187 lines (143 loc) · 6.58 KB
id title
modeling-database-developers
Databases Modeling

Modeling for database developers

Introduction

As a database developer you will find it very easy and enjoyable to learn Elm because it's basically an extended version of SQL. Being a functional programming language, Elm is based on the same strong, mathematical foundations as relational algebra, and you get very similar declarative building blocks.

The syntax is different from SQL, but Elm is very lightweight and easy to pick up. Probably the best way to start learning is to see a few examples. Let's start with a simple SQL query:

SELECT t.productID as product, t.quantity as qty
FROM Trades as t
WHERE t.buySell = 'S'

The SQL above translates to the following Elm code:

query1 =
    trades
        |> filter (\t -> t.buySell == "S")
        |> map
            (\t ->
                { product = t.productID
                , qty = t.quantity
                }
            )

There are a few things here that will look unfamiliar so let me explain:

  • trades is the source collection, similar to a table in SQL.
  • |> is the pipe operator. It's a way to chain transformations (operators in relational algebra).
  • filter is selection. It corresponds to the WHERE clause in SQL.
  • The (\t -> ...) syntax is a lambda. It's a way define a function inline. Some details about the syntax:
    • A lambda always starts with \ which is followed by a list of argument names separated by spaces. This one has a single variable t.
    • After the argument names, there is an -> to show that you are mapping the arguments to some other value.
    • You can specify any expressions after the arrow, and you can use the arguments as variables.
    • t.buySell == "S" this is very similar to how you would write this expression in SQL.
      • The only difference is that we use double-equals for comparison because single-equals is used for assignment.
  • map is projection. It corresponds to the SELECT clause in SQL.
    • { field1 = value1, field2 = value2 } is the syntax to create a record.
      • This is slightly more involved than the SQL version, but it's also much more powerful. As you'll see later, Elm is not limited to flat record structures.

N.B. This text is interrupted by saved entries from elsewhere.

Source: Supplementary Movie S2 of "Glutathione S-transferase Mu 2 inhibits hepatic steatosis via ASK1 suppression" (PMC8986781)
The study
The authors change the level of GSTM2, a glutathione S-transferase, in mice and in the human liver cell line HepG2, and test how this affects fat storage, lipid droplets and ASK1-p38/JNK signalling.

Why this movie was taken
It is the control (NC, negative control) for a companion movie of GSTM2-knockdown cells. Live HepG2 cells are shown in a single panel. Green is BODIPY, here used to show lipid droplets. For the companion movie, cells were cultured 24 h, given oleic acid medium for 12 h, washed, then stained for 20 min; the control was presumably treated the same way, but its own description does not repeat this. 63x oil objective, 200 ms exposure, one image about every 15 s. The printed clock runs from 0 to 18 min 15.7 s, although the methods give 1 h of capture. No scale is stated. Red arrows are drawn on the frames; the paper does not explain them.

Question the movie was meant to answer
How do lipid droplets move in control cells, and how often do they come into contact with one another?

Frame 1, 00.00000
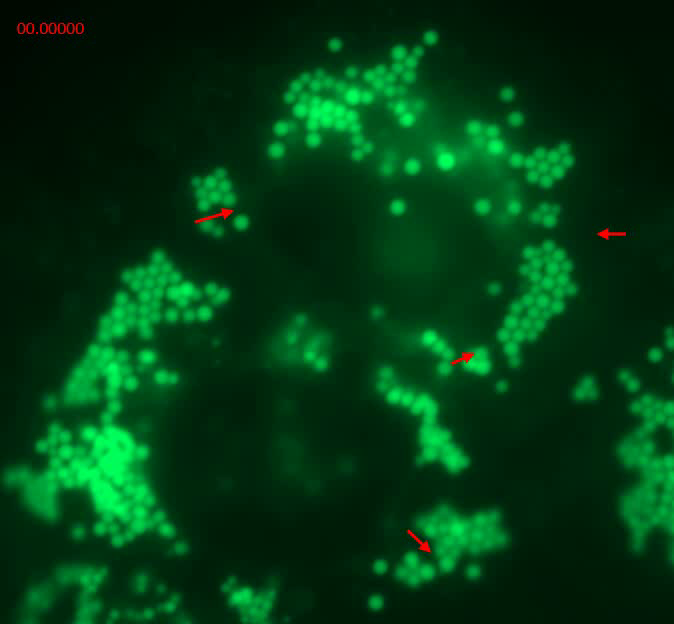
These HepG2 hepatoma cells are storing fat in lipid droplets, organelles with a neutral-lipid core under a phospholipid monolayer coated with proteins such as perilipins. In hepatocytes generally, imported oleate is activated to acyl-CoA and esterified to triglyceride in the ER, from which droplets bud and grow. Droplets then jostle in the cytoplasm, travel at times along microtubules by dynein or kinesin, and touch one another. Contact may be only tethering or crowding; true coalescence, or CIDE-protein-assisted lipid transfer, would leave fewer, larger droplets. With GSTM2 at its normal level, this control sets the baseline for movement and contact against which the knockdown will be judged.

The cells are already heavily loaded, presumably by oleic acid treatment. BODIPY, which partitions into neutral lipid, marks well over a hundred round droplets of fairly uniform size, with no giant droplet dominating. Most sit in rafts and short chains, many apparently touching, while a few lie alone. The clusters curve around large droplet-poor areas, probably nuclei and surrounding cytoplasm, though no nuclear or membrane marker confirms this. Where droplets overlap in depth they merge into bright patches, so apparent contact here is not evidence of fusion. Whether these groups are stable or exchanging members needs later frames.

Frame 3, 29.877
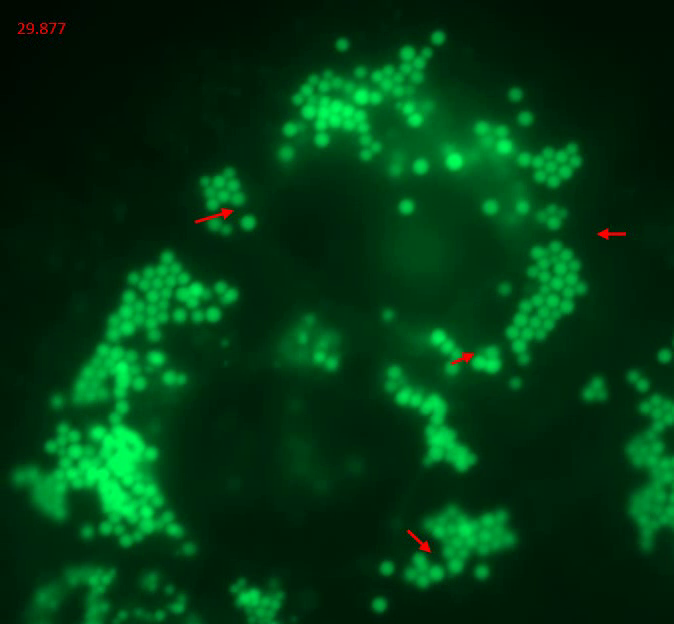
Over these 30 s the lipid droplets stay largely caged in their groups. The rafts and chains keep nearly the same neighbours and packing, including the long curved raft beside the upper droplet-poor area and the dense left-hand mass. Nearly everything shifts together by about half a droplet width, probably stage or sample drift, so only movement relative to neighbours counts as intracellular motion.

By that measure, a few solitary droplets move independently, by less than one diameter. The lone droplet below the lower tip of the curved raft edges sideways past it, and another near the bottom of the field lags behind the common shift. Such short steps fit thermal or actively stirred jostling, and I see no sustained run that would suggest motor transport.

No pair clearly joins into a larger droplet. Touching for this long without merging fits stable monolayers, with crowding or tethering probably holding the rafts together, though 30 s is too short to exclude slow lipid transfer.

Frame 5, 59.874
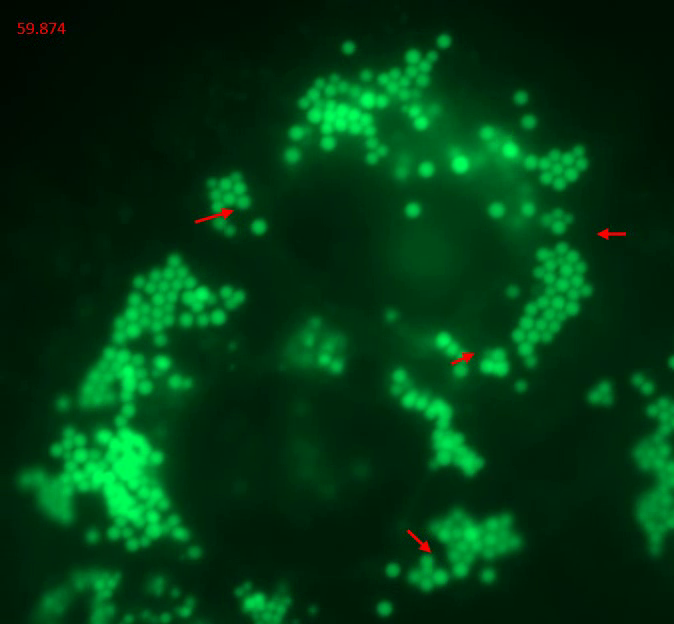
The droplet assemblies remain mechanically coherent for another 30 s. The curved raft and the dense left-hand mass drift again by about half a droplet width without visibly reshuffling, so most contacts here are persistent rather than newly made, probably through crowding or tethering.

Droplets outside the packed groups have more freedom. The small rosette of droplets above the curved raft edges toward it, so that the centres of its lowest droplet and the raft's topmost one come from about 1.7 to 1.5 diameters apart; they do not yet touch. Beside the small raft at the upper left, a solitary droplet edges away from its neighbours by roughly a third of its diameter, in the same direction over both 15 s intervals. Either could be a slow, tethered pull or merely correlated jostling, too short to call a motor run. The last droplet of the short chain below the curved raft shifts slightly toward the neighbouring cluster without joining it.

One droplet in the bright upper-right group becomes hard to resolve, but it may have moved in depth, and no clearly enlarged product marks fusion. Contact without coalescence therefore still fits best.

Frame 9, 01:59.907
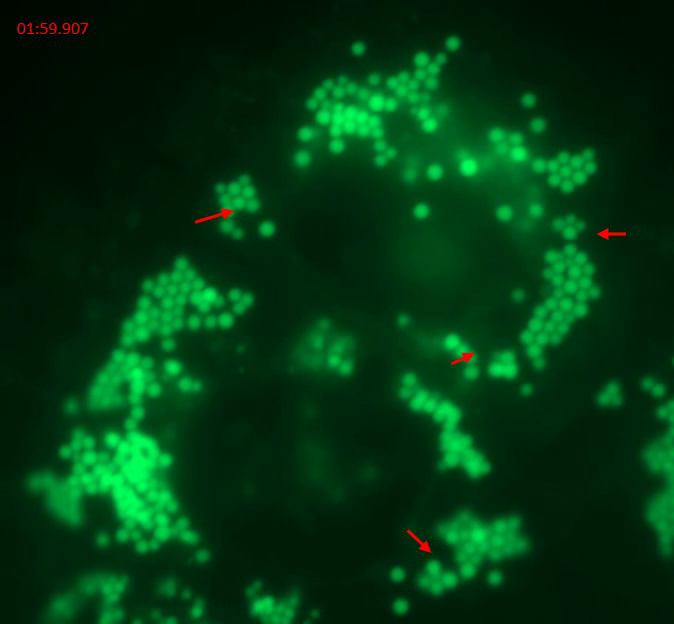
The droplet rafts remain caged for a further minute, while looser droplets move toward one another. The small rosette keeps closing on the curved raft: the centres of their facing droplets come from about 1.5 to 1.2 diameters apart, nearly touching, as the rosette moves and the raft merely follows the common shift. Passive jostling, local cytoplasmic flow or a tether could do this. The raft and the dense left-hand mass shift by a little over half a droplet width with most of the field, keeping the same neighbours. Their contacts have now lasted two minutes without visible coalescence, which favours crowding or tethering over an imminent merger.

The fastest independent mover is the lowest solitary droplet at the bottom of the field. Mostly in the last 30 s, it advances about two-thirds of a diameter beyond the common shift and narrows the gap to the lone droplet above it, but does not touch it. Stirred diffusion or a brief motor pull could do this. The small cluster below the curved raft also becomes blockier, perhaps by rotating or repacking.

In the upper-right group, a droplet near the brightest member now seems separately resolved again, so its earlier blurring was probably movement in depth, not fusion.

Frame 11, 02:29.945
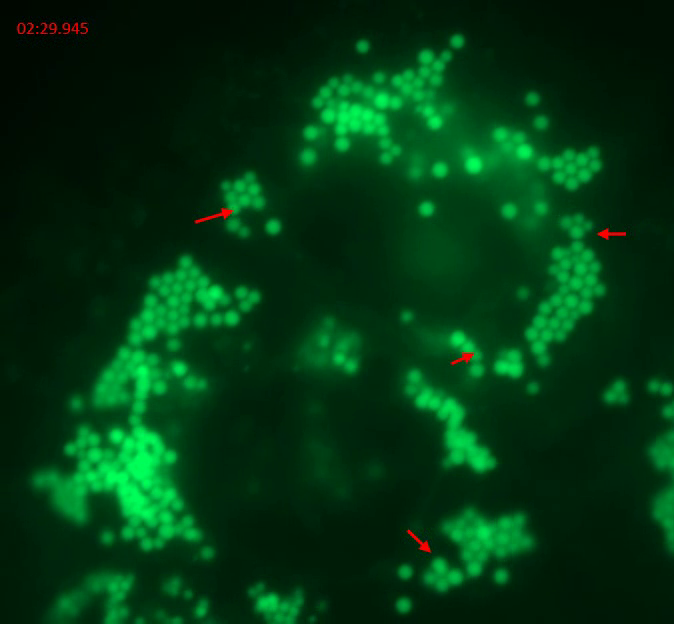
The droplet groups still hold their membership, and the small rosette now reaches the curved raft. The rosette does not follow the slight upward displacement shared by the raft and most of the field, so the remaining space between its lowest droplet and the raft's topmost one closes in the last 15 s, until their centres lie about one diameter apart and they appear to touch. Passive jostling or the cytoskeleton and cytoplasm shifting one group against the other could do this. It is a candidate new contact, with every droplet still separately resolved, so neither docking nor fusion is shown.

The lowest solitary droplet, which had advanced toward the lone one above it, now lags by roughly a third of a diameter and then partly recovers. This back-and-forth weakens the motor-pull reading and favours confined, stirred diffusion. Near the right edge, a touching pair pivots without separating, as tethered or crowded droplets could.

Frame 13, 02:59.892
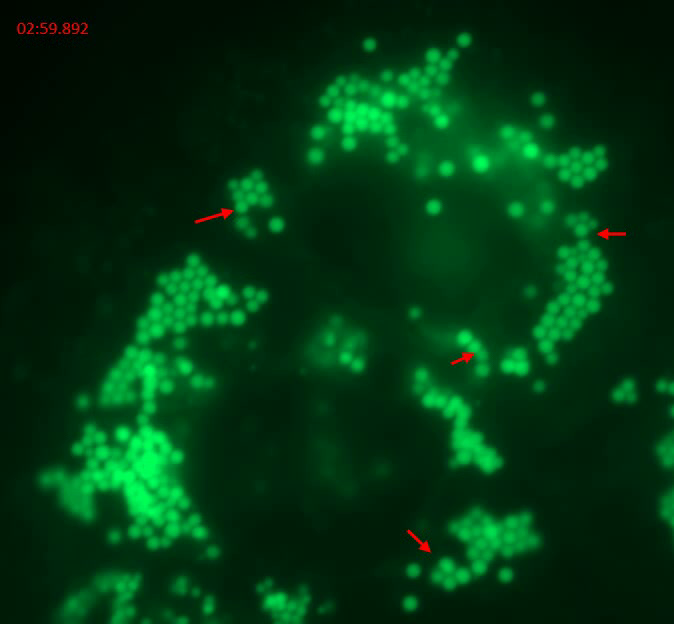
The droplet rafts stay caged for another 30 s, and most of the motion is again drift of the whole field, by about half a droplet width. In the dense left-hand mass, even the short bridging chain between groups and the ring-like arrangement in its upper part keep their neighbours. These contacts have now persisted for three minutes, probably through crowding or tethering.

The solitary droplet beside the small upper-left raft lags the shared shift by roughly a quarter diameter, which brings it closer to the neighbours it had edged away from in the first minute. That reversal argues against a steady motor run and suggests a droplet exploring a confined space or held on a loose tether. The lowest solitary droplet now departs from the drift by only about a tenth of a diameter.

The rosette and curved raft remain next to each other. The gap between them opens slightly and then narrows again without tightening further, so the candidate contact has not become docking. No droplet pair visibly merges.

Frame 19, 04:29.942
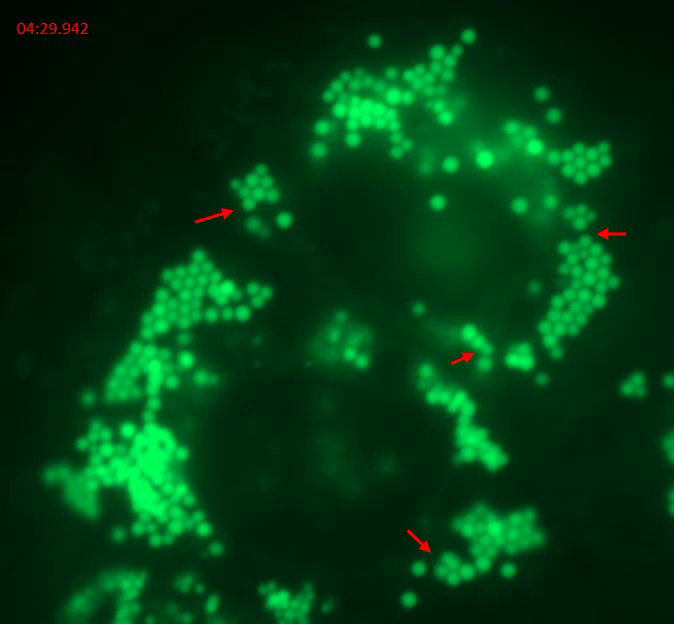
The droplets' looser contacts are reversible, while the packed rafts hold. The rosette stays close against the curved raft from about 03:30 to 04:15, then moves away in the last 15 s, leaving a clear gap. The candidate contact was therefore transient, a touch or near-touch without docking or fusion.

At the small upper-left raft, the dim pair below swings sideways early in the interval, by about half a diameter, leaving the raft's lowest droplet and edging toward the neighbouring solitary one. The pair also blurs, so it has probably moved in depth too, and its later merged outline is not evidence of coalescence. A loose tether pivoting, or local cytoplasmic flow, could produce this. In the little cluster at the lower end of the bottom mass, a dim droplet emerges from behind the uppermost member around 03:45, showing that what looked like one bright droplet was two overlapping in depth.

The trio near the right edge begins to edge outward, by about a third of a diameter beyond the drift. The lowest solitary droplet wanders again, ending nearly half a diameter behind the drift, still without directed travel. Since the curved raft and the dense left-hand mass keep their neighbours for 90 s more, crowding or tethering probably stabilises multi-neighbour packing better than single contacts.

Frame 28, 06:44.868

Note: At this point you might be thinking: hold on, this is actually doing the whole operation in-memory, that's completely different. This is where Morphir comes into the picture. Elm compiles to JavaScript, so your assumption would be correct if we were just using Elm. With Morphir we can transpile to various execution platforms, so this logic could turn into SQL, Spark SQL, or even straight Java. There's a lot of options.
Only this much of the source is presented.